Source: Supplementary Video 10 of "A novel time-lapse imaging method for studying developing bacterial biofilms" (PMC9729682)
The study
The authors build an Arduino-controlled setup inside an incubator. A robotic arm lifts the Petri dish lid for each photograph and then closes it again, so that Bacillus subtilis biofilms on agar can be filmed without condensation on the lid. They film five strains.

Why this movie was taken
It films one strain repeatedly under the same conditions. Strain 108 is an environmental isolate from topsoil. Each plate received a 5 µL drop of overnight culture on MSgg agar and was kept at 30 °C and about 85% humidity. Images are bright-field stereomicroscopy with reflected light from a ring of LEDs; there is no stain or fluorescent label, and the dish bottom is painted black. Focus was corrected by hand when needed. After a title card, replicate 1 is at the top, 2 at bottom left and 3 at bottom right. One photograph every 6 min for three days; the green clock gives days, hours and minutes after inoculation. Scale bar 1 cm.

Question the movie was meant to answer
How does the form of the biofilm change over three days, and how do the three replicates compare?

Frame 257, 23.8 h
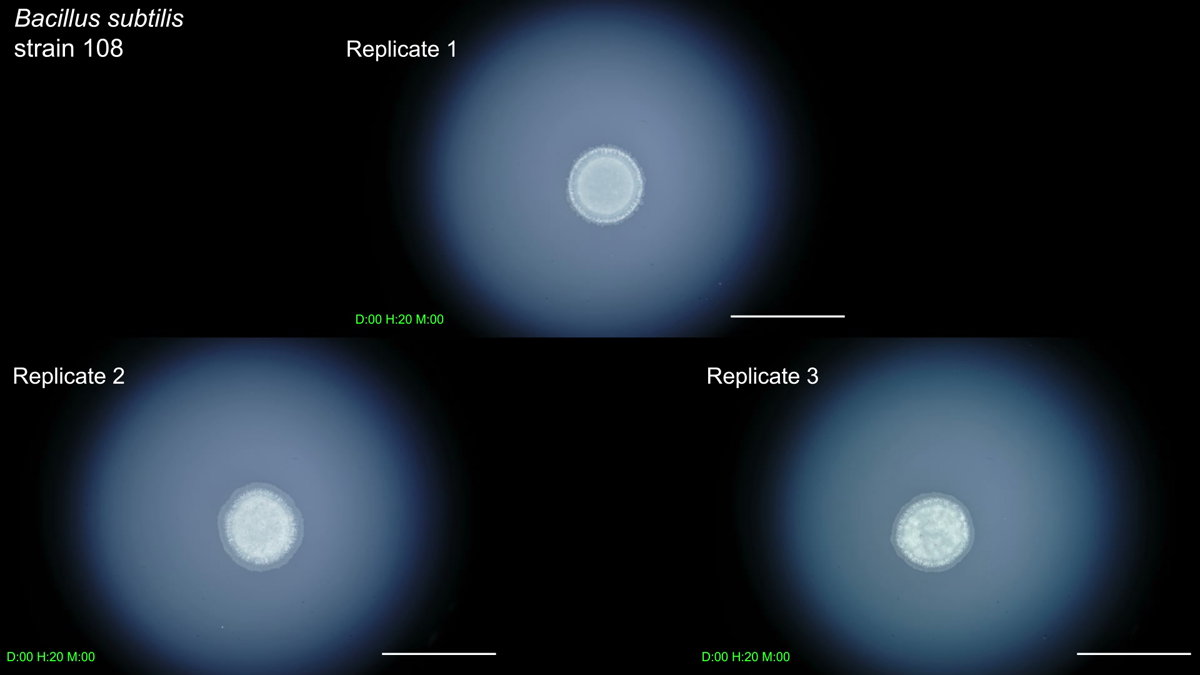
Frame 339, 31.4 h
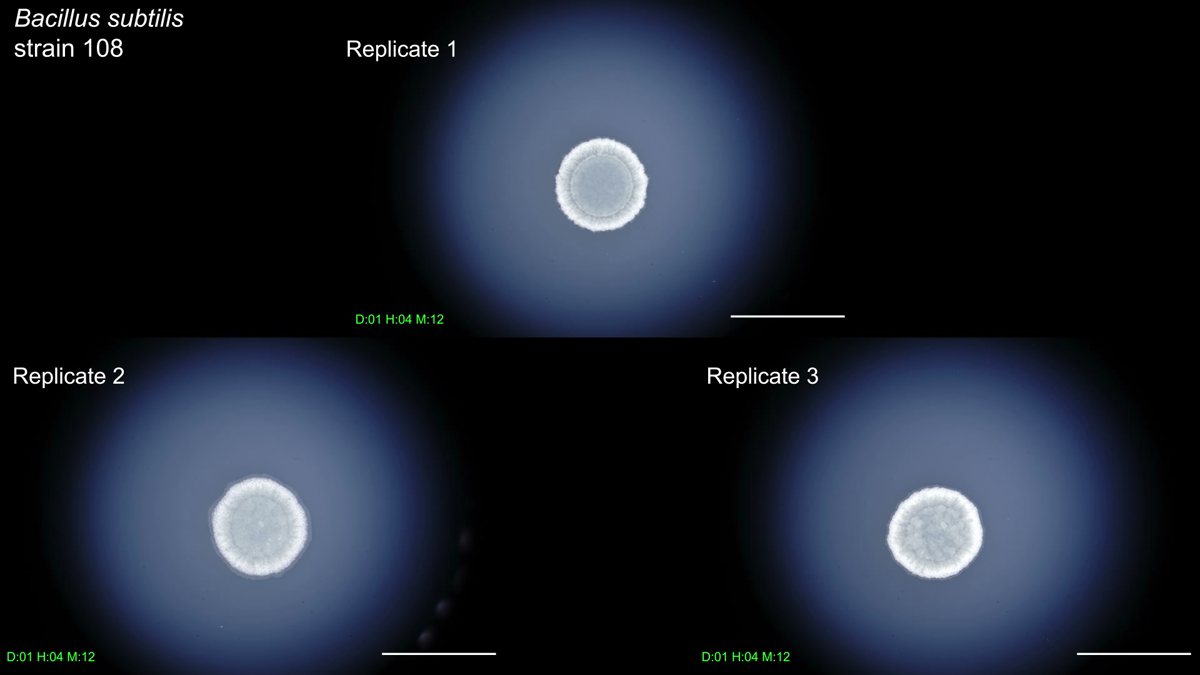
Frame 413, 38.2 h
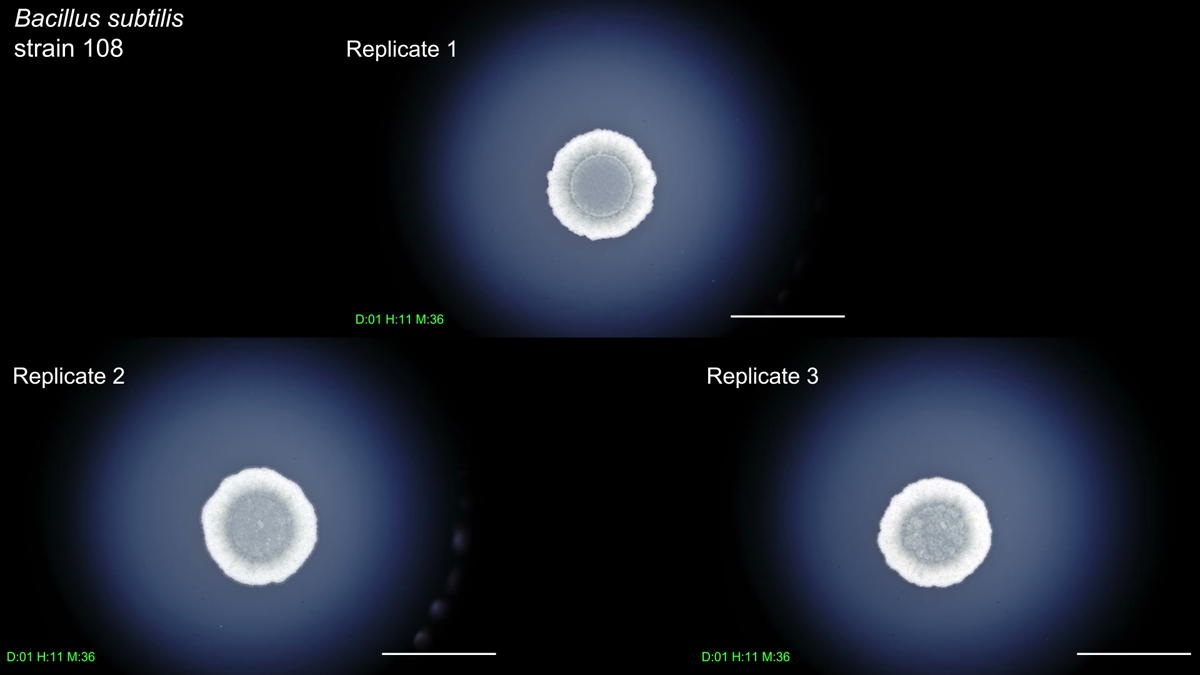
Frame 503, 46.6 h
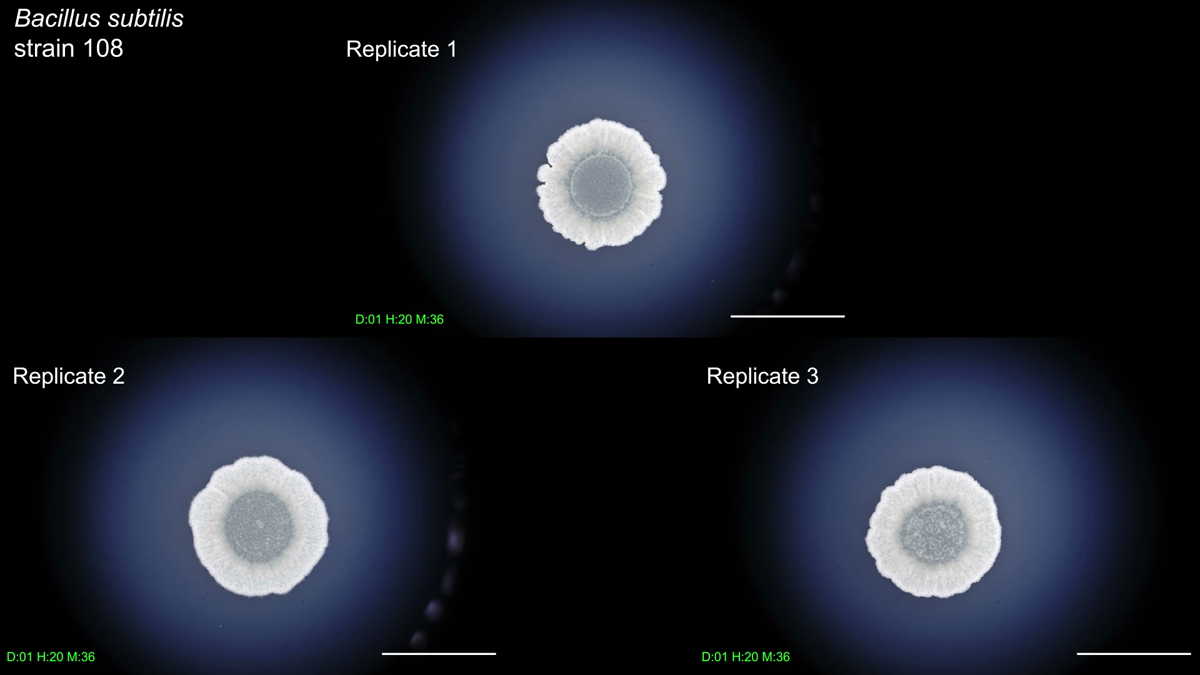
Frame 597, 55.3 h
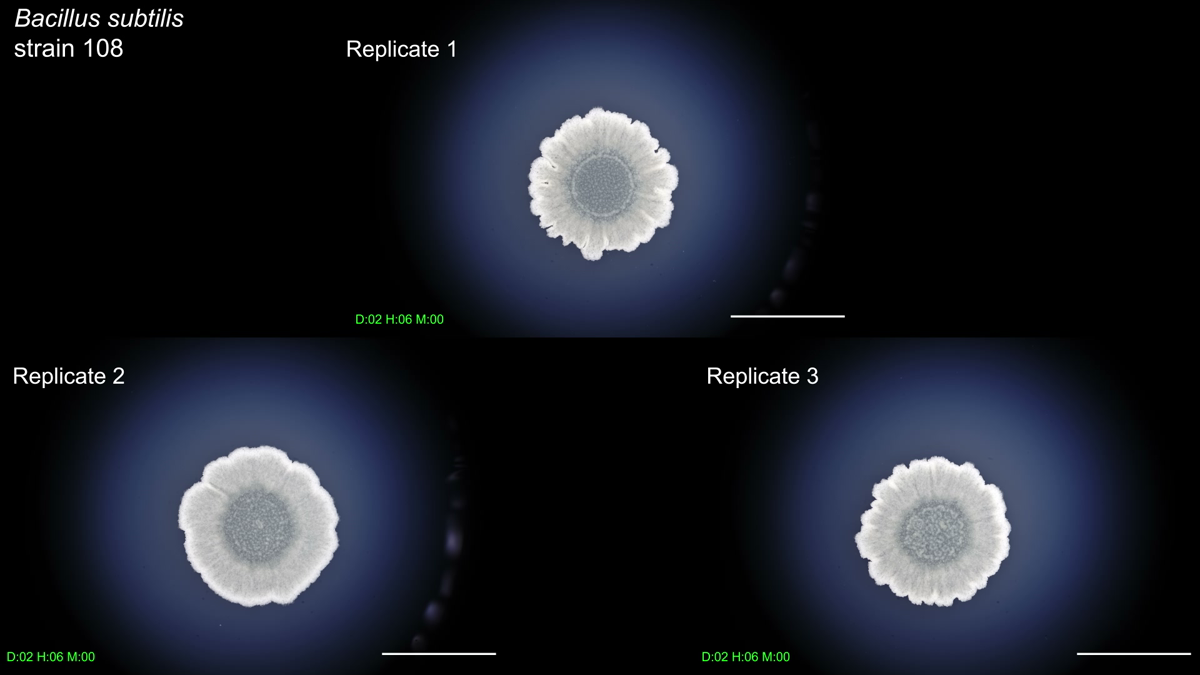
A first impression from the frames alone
A longer-lasting thin margin goes with a later lobed front. Replicate 1's dense spikes reach the outer edge first and it clefts first (about 39-42 h). Replicate 3 keeps only a trace of margin by 28 h and is finely scalloped by about 44 h. Replicate 2 keeps its margin to about 33-34 h and stays broadly lobed until about 56-60 h. Inference: a thin, possibly wet margin may smooth the front, so that lobing can amplify only after dense biofilm becomes the leading edge. A shared founding cause is an alternative. Against a simple effect on speed, edge advance rose to about 0.1 mm/h in all three colonies by 28-36 h, whatever their margin state.

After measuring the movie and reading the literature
Slow thin rim overtaken before colonies grow lobes
In all three soil Bacillus colonies filmed, a faint thin rim creeps outward until a faster dense front catches it, and the colony that keeps its rim longest is the last to grow deep lobes, but tests within single colonies did not show that the rim itself holds the edge smooth.

The observation is real; the cause proposed for it is not supported. Within single colonies, losing the rim early did not go with cleaving early in any of three colonies, and no intervention can be tested on these movies.

Seen: all three strain 108 colonies first spread as a faint thin film, visible as a translucent rim around brighter, denser biofilm. Measured at 360 angles, the rim narrows over hours as the dense front catches it. Its median width falls below 0.18 mm at 23.2 h on the movie's clock in replicate 1, 27.8 h in replicate 3 and 32.8 h in replicate 2, in that order for every cut-off tried. Deep lobing follows in the same order in 3 of 3: the perimeter ratio passes 1.10 at 41.6, 51.2 and 56.8 h. Chance alone gives this order once in six.

One part is corrected. Edge speed is not independent of the rim: in 3 of 3 colonies it steps up to about 0.10 mm/h within 0.8 h of rim loss. This is partly built in, since a merged edge must move with the dense front, and it was not detectable angle by angle. The plain reading is two fronts, the faster overtaking the slower.

Does the rim smooth the edge? Against: no local link to clefts, although the same test recovers cleft persistence; replicate 1's film is itself scalloped, and its fine roughness fell after rim loss; strain 106 stayed nearly round for about 40 h without a visible rim. For: fine roughness grew faster just after rim loss in replicates 2 and 3, and strain 102 kept a film and a broadly smooth front. The local test is weak because rim loss spans only 5-6 h around a colony.

Edge shape at 16 h, with a wide rim, already correlates with shape at 44 h (r=0.44-0.66, significant in 2 of 3). The memory fades: from 20 to 60 h it is lost in replicate 1, and fine detail survives in only 1 of 3. Replicate 1 began as a clean ring, the others as scattered microcolonies. I infer, untested, that founding or plate conditions set both overtaking time and starting roughness; founding does not separate replicates 2 and 3.

The paper calls the replicates highly comparable; its Fig 8 shows replicate 2's rim at one day without comment. A stall and recovery of the edge is known in NCIB 3610, as are thin leading chains that thicken. New here are only the overtaking times and their order with lobing. Many replicates, with founder number and agar wetness varied separately, would decide it.

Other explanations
1. Margin actively smooths the front (first reader), about 20%. For: order 3 of 3; fine roughness (modes 12-59) grew faster just after loss in 2 of 3 (R2 0.38 to 0.53 px and R3 0.38 to 0.47 in the 5 h after the break, against 0.41 to 0.38 and 0.32 to 0.38 in the 4 h before); strain 102 rounds off while it has a film. Against: in R1 fine roughness fell after loss (0.67 to 0.52 in 5 h) and grew only 0.007 per h at 24-32 h; local loss time does not predict local cleft onset (r=0.34, 0.28, -0.47; p=0.26, 0.40, 0.14) or depth at 45-65 h in any of 3 colonies (all p>0.05; the nearest, for 'earlier loss, deeper cleft', was p=0.053 for one cut-off in R2), while the control, depth at 55 h to 62 h, gives r=0.70, 0.90, 0.85, p<=0.006; R1's margin is itself scalloped; strain 106 stays round without a visible margin. The local test is weak: loss spans only about 5-6 h around a colony.
2. Chance agreement of rank in three colonies: about 30%, not excluded.
3. Nutrient-limited instability or pinning of the dense front. It could deepen the clefts in any account; it does not by itself order the replicates. Untested here.
4. Optical artefact (refocus, white balance). Under 5%: loss is gradual, and measured shifts do not coincide with R2's loss.

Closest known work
Nearest: PMC9759580 (Morris 2022, passages opened). NCIB 3610 on MSgg: the colony edge expands, stalls while the interior is fluid (needs poly-gamma-glutamate, not surfactin), then resumes. Same: edge speed dips and recovers. Differs: first hours, inward fluid front, 38 C in the passage read, no overtaken rim and no lobe timing.
PMC9486643 (passages opened): monolayer chains lead and later thicken into tissue; most wild-type features fall behind the edge, while several matrix mutants have more that catch up. Same: thin leading layer thickened from behind. Differs: microscopic field, no lobe timing.
PMC9122948 (passages opened): random placement of founders shapes later lineage structure; calls morphologies broadly similar across densities, which speaks against a strong founder effect on form.
PMC12934947 (passages opened): fluid outer edges and gelation set by matrix polymers. Differs: mutants, no lobe timing.
PMC10079924 (passages opened): simulated smooth-to-fingered transition through pinning. Differs: no thin film.
PMC6491038 (abstract only): thin-film theory of swarms and biofilms.
Left as new: in three replicate colonies, the measured times of overtaking, the matching step in edge speed, and the same order in lobing.

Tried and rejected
Refocus or camera shift as the cause of margin loss: rejected. Local margin loss predicting local cleft onset or depth: not found in 0 of 3 colonies, with a working positive control. Local margin loss predicting local speed-up: r=0.40 (p=0.07), 0.06 (p=0.57), 0.28 (p=0.53) in R1, R2, R3, so significant in 0 of 3; the speed link is shown only between colonies. 'Speed unrelated to margin': rejected. Limits: perimeter values before about 20-24 h are unreliable because the mask threshold falls inside the margin; width below about 2 px is near image blur; local cleft onset includes some angles already past threshold at the first time tested in R1 and R2 (28 h). First local-test script failed and was rerun. Speeds near 72 h are smoothing end effects. Two short segmentation glitches, R1 and R3 near 39-42 h, may inflate fine roughness there. Margin in Video 9 was judged by eye, not measured.

+ + +

About this task:
The entries are to be restated word for word, and no picture should appear in the copy.

Answer to the exercise:
Source: Supplementary Video 10 of "A novel time-lapse imaging method for studying developing bacterial biofilms" (PMC9729682)
The study
The authors build an Arduino-controlled setup inside an incubator. A robotic arm lifts the Petri dish lid for each photograph and then closes it again, so that Bacillus subtilis biofilms on agar can be filmed without condensation on the lid. They film five strains.

Why this movie was taken
It films one strain repeatedly under the same conditions. Strain 108 is an environmental isolate from topsoil. Each plate received a 5 µL drop of overnight culture on MSgg agar and was kept at 30 °C and about 85% humidity. Images are bright-field stereomicroscopy with reflected light from a ring of LEDs; there is no stain or fluorescent label, and the dish bottom is painted black. Focus was corrected by hand when needed. After a title card, replicate 1 is at the top, 2 at bottom left and 3 at bottom right. One photograph every 6 min for three days; the green clock gives days, hours and minutes after inoculation. Scale bar 1 cm.

Question the movie was meant to answer
How does the form of the biofilm change over three days, and how do the three replicates compare?

Frame 257, 23.8 h
Frame 339, 31.4 h
Frame 413, 38.2 h
Frame 503, 46.6 h
Frame 597, 55.3 h
A first impression from the frames alone
A longer-lasting thin margin goes with a later lobed front. Replicate 1's dense spikes reach the outer edge first and it clefts first (about 39-42 h). Replicate 3 keeps only a trace of margin by 28 h and is finely scalloped by about 44 h. Replicate 2 keeps its margin to about 33-34 h and stays broadly lobed until about 56-60 h. Inference: a thin, possibly wet margin may smooth the front, so that lobing can amplify only after dense biofilm becomes the leading edge. A shared founding cause is an alternative. Against a simple effect on speed, edge advance rose to about 0.1 mm/h in all three colonies by 28-36 h, whatever their margin state.

After measuring the movie and reading the literature
Slow thin rim overtaken before colonies grow lobes
In all three soil Bacillus colonies filmed, a faint thin rim creeps outward until a faster dense front catches it, and the colony that keeps its rim longest is the last to grow deep lobes, but tests within single colonies did not show that the rim itself holds the edge smooth.

The observation is real; the cause proposed for it is not supported. Within single colonies, losing the rim early did not go with cleaving early in any of three colonies, and no intervention can be tested on these movies.

Seen: all three strain 108 colonies first spread as a faint thin film, visible as a translucent rim around brighter, denser biofilm. Measured at 360 angles, the rim narrows over hours as the dense front catches it. Its median width falls below 0.18 mm at 23.2 h on the movie's clock in replicate 1, 27.8 h in replicate 3 and 32.8 h in replicate 2, in that order for every cut-off tried. Deep lobing follows in the same order in 3 of 3: the perimeter ratio passes 1.10 at 41.6, 51.2 and 56.8 h. Chance alone gives this order once in six.

One part is corrected. Edge speed is not independent of the rim: in 3 of 3 colonies it steps up to about 0.10 mm/h within 0.8 h of rim loss. This is partly built in, since a merged edge must move with the dense front, and it was not detectable angle by angle. The plain reading is two fronts, the faster overtaking the slower.

Does the rim smooth the edge? Against: no local link to clefts, although the same test recovers cleft persistence; replicate 1's film is itself scalloped, and its fine roughness fell after rim loss; strain 106 stayed nearly round for about 40 h without a visible rim. For: fine roughness grew faster just after rim loss in replicates 2 and 3, and strain 102 kept a film and a broadly smooth front. The local test is weak because rim loss spans only 5-6 h around a colony.

Edge shape at 16 h, with a wide rim, already correlates with shape at 44 h (r=0.44-0.66, significant in 2 of 3). The memory fades: from 20 to 60 h it is lost in replicate 1, and fine detail survives in only 1 of 3. Replicate 1 began as a clean ring, the others as scattered microcolonies. I infer, untested, that founding or plate conditions set both overtaking time and starting roughness; founding does not separate replicates 2 and 3.

The paper calls the replicates highly comparable; its Fig 8 shows replicate 2's rim at one day without comment. A stall and recovery of the edge is known in NCIB 3610, as are thin leading chains that thicken. New here are only the overtaking times and their order with lobing. Many replicates, with founder number and agar wetness varied separately, would decide it.

Other explanations
1. Margin actively smooths the front (first reader), about 20%. For: order 3 of 3; fine roughness (modes 12-59) grew faster just after loss in 2 of 3 (R2 0.38 to 0.53 px and R3 0.38 to 0.47 in the 5 h after the break, against 0.41 to 0.38 and 0.32 to 0.38 in the 4 h before); strain 102 rounds off while it has a film. Against: in R1 fine roughness fell after loss (0.67 to 0.52 in 5 h) and grew only 0.007 per h at 24-32 h; local loss time does not predict local cleft onset (r=0.34, 0.28, -0.47; p=0.26, 0.40, 0.14) or depth at 45-65 h in any of 3 colonies (all p>0.05; the nearest, for 'earlier loss, deeper cleft', was p=0.053 for one cut-off in R2), while the control, depth at 55 h to 62 h, gives r=0.70, 0.90, 0.85, p<=0.006; R1's margin is itself scalloped; strain 106 stays round without a visible margin. The local test is weak: loss spans only about 5-6 h around a colony.
2. Chance agreement of rank in three colonies: about 30%, not excluded.
3. Nutrient-limited instability or pinning of the dense front. It could deepen the clefts in any account; it does not by itself order the replicates. Untested here.
4. Optical artefact (refocus, white balance). Under 5%: loss is gradual, and measured shifts do not coincide with R2's loss.

Closest known work
Nearest: PMC9759580 (Morris 2022, passages opened). NCIB 3610 on MSgg: the colony edge expands, stalls while the interior is fluid (needs poly-gamma-glutamate, not surfactin), then resumes. Same: edge speed dips and recovers. Differs: first hours, inward fluid front, 38 C in the passage read, no overtaken rim and no lobe timing.
PMC9486643 (passages opened): monolayer chains lead and later thicken into tissue; most wild-type features fall behind the edge, while several matrix mutants have more that catch up. Same: thin leading layer thickened from behind. Differs: microscopic field, no lobe timing.
PMC9122948 (passages opened): random placement of founders shapes later lineage structure; calls morphologies broadly similar across densities, which speaks against a strong founder effect on form.
PMC12934947 (passages opened): fluid outer edges and gelation set by matrix polymers. Differs: mutants, no lobe timing.
PMC10079924 (passages opened): simulated smooth-to-fingered transition through pinning. Differs: no thin film.
PMC6491038 (abstract only): thin-film theory of swarms and biofilms.
Left as new: in three replicate colonies, the measured times of overtaking, the matching step in edge speed, and the same order in lobing.

Tried and rejected
Refocus or camera shift as the cause of margin loss: rejected. Local margin loss predicting local cleft onset or depth: not found in 0 of 3 colonies, with a working positive control. Local margin loss predicting local speed-up: r=0.40 (p=0.07), 0.06 (p=0.57), 0.28 (p=0.53) in R1, R2, R3, so significant in 0 of 3; the speed link is shown only between colonies. 'Speed unrelated to margin': rejected. Limits: perimeter values before about 20-24 h are unreliable because the mask threshold falls inside the margin; width below about 2 px is near image blur; local cleft onset includes some angles already past threshold at the first time tested in R1 and R2 (28 h). First local-test script failed and was rerun. Speeds near 72 h are smoothing end effects. Two short segmentation glitches, R1 and R3 near 39-42 h, may inflate fine roughness there. Margin in Video 9 was judged by eye, not measured.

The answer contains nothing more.